Quis fringilla quis cursus urna sed sed velit nunc metus condimentum. Et pretium nec magna eros id commodo ligula Phasellus Curabitur wisi. Lacus elit lorem ridiculus vitae tempus eget nibh ut risus et.
26 April 2021

PADANG, 26 APRIL 2021 | Fakultas Peternakan UNAND mengadakan kuliah praktsi dengan Lassy Dairy Farm secara virtual sebagai bentuk salah satu implementasi program MBKM. Kegiatan yang berlangsung melalui aplikasi zoom ini dihadiri oleh pimpinan fakultas, dosen pengampu ternak perah,dan mahasiswa peternakan padang dan payakumbuh. Jalannya acara kegiatan dimoderatori oleh Dr. Hilda Susanty, S.Pt., M.Si. Kegiatan ini menghadirkan Bapak Suhatril, ST., MT. sebagai narasumber sekaligus pemilik Lassy Dairy Farm.

Acara dibuka dengan sambutan dari Dekan Fakultas Peternakan, Dr. Ir. Adrizal, M.Si. Kepada peserta Dekan menyampaikan bahwa kuiah praktisi ilmu ternak ini merupakan salah satu program MBKM yang harapannya mampu meningkatkan pengetahuan dan pengalaman dalam bidang ilmu ternak perah. Selanjutnya Dekan juga menyampai terima kasih atas kesediaan Pak Suhatril sebagai narasumber.

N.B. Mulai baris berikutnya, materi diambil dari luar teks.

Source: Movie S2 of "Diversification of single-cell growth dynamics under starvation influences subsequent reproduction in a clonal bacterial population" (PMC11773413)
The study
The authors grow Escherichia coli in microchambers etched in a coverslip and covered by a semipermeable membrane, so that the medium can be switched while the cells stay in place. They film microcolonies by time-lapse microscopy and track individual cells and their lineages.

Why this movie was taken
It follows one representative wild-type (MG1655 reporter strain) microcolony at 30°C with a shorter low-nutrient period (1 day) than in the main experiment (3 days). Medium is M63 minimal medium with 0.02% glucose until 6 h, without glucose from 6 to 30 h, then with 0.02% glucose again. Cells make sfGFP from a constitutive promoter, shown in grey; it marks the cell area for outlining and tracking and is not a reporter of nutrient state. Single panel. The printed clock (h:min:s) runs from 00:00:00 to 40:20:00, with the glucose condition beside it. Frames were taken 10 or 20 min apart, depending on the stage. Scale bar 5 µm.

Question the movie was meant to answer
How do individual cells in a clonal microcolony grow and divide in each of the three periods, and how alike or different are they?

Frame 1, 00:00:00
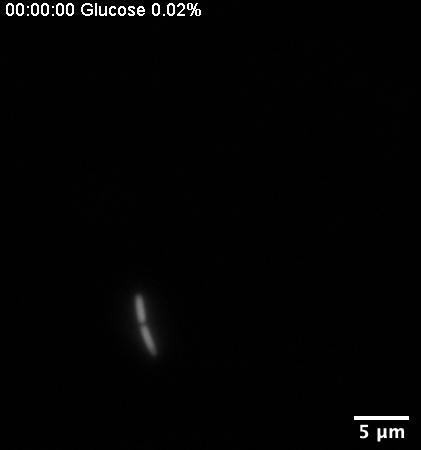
The microcolony starts as two *E. coli* rods lying end to end, each about 2.5–3 µm long and under 1 µm wide. They are probably sisters from an earlier division: their facing poles nearly touch, the sfGFP signal drops between them, and they meet at a slight angle, as daughters often do after the septum has closed. A single frame cannot show how long ago they divided, or whether the envelopes have fully separated.

In glucose minimal medium, *E. coli* imports sugar through the phosphotransferase system and makes all its amino acids and nucleotides from it. Ribosomes turn that supply into biomass, the rod lengthens by inserting wall along its sides, and FtsZ assembles a division ring at midcell once the chromosome has replicated and segregated. At 30°C on this medium, a doubling should take roughly one to a few hours. The constitutive sfGFP fills the cytoplasm and so outlines each cell, with similar brightness in both here.

Glucose is present now and will be withdrawn from 6 to 30 h. In other work, carbon loss raises ppGpp and cuts ribosome synthesis, slowing growth. With everyone sharing genotype and chamber, the experiment asks how much siblings differ as they grow, endure the loss and resume. Growth itself cannot yet be judged.

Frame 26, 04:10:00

“harapannya untuk ke depan kita (fakultas peternakan) bisa bekerja sama dalam perbaikan pakan dan peningkatan produksi ternak, serta kesempatan bagi mahasiswa untuk magang di Lassy Dairy Farm”, ujar Dekan Faterna

Selanjutnya materi langsung disampaikan Suhatril, ST., MT. terkait dengan teknis manajemen peternakan sapi perah. Latar belakang magister teknik perminyakan ternyata tidak menjadi hambatan bagi Suhatril untuk menggeluti dunia peternakan sapi perah. Ia menyampaikan bahwa sejak dari kecil sudah belajar pertanian dan peternakan dari orang tuanya. Selanjutnya Suhatril menambahkan permasalahan umum yang dihadapi oleh peternak khususnya di sumbar adalah kurang optimalnya pengolahan, pemasaran, dan distribusi pada susu.

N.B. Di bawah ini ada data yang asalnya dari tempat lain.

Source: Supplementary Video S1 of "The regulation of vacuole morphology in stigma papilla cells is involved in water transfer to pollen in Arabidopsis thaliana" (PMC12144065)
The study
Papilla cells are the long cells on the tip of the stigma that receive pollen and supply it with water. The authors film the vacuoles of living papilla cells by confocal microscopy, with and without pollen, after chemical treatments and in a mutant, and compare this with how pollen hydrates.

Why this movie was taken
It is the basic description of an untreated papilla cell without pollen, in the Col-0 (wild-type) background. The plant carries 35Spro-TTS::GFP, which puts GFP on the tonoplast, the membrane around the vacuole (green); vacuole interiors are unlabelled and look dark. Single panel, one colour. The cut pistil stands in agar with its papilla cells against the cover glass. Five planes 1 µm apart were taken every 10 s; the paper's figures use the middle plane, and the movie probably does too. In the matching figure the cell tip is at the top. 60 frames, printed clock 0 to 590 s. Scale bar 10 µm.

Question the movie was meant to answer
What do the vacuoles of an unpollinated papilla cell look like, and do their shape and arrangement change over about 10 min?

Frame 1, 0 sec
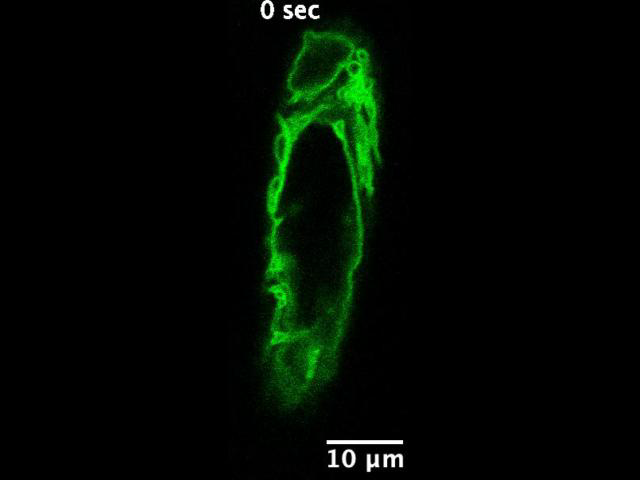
A stigma papilla is a single elongated cell that must hand water to a dry pollen grain, and most of its own water sits in its vacuoles. The tonoplast bounds that store: in plant cells generally, its aquaporins and ion transporters govern water exchange with the cytoplasm and support turgor, while actin-driven streaming and membrane fusion can reshape it. TTS::GFP marks this membrane, so the cytoplasm and plasma membrane are inferred only from the spaces it leaves. With no pollen present, the movie tests whether the resting vacuole system is fixed or constantly remodelled.

At the start the system is already subdivided. One large vacuole, nearly 30 µm long, fills the cell body and presses the cytoplasm into a thin layer along the sides. A second, angular vacuole about 8 µm across occupies the tip, separated from the first by a cytoplasmic bridge carrying further tonoplast. Along one flank below the tip, tonoplast is densely packed into narrow, elongated compartments or folds, with two vesicle-like rings 1–2 µm wide above them; small loops line the opposite side. The packed membrane is probably also why TTS::GFP is brightest there. One optical plane cannot show whether these compartments connect out of plane, and one time point says nothing yet about motion.

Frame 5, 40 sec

“budaya konsumsi susu di Indonesia masih rendah jika dibandingkan dengan Malaysia, selain itu umur simpan susu yang sangat singkat menjadi masalah dalam proses penyimpanan dan pendistribusian”, jelas Suhatril

Untuk mengantisipasi hal tersebut Suhatril berinovasi membuat keju dengan nama produk “KEJULASI”.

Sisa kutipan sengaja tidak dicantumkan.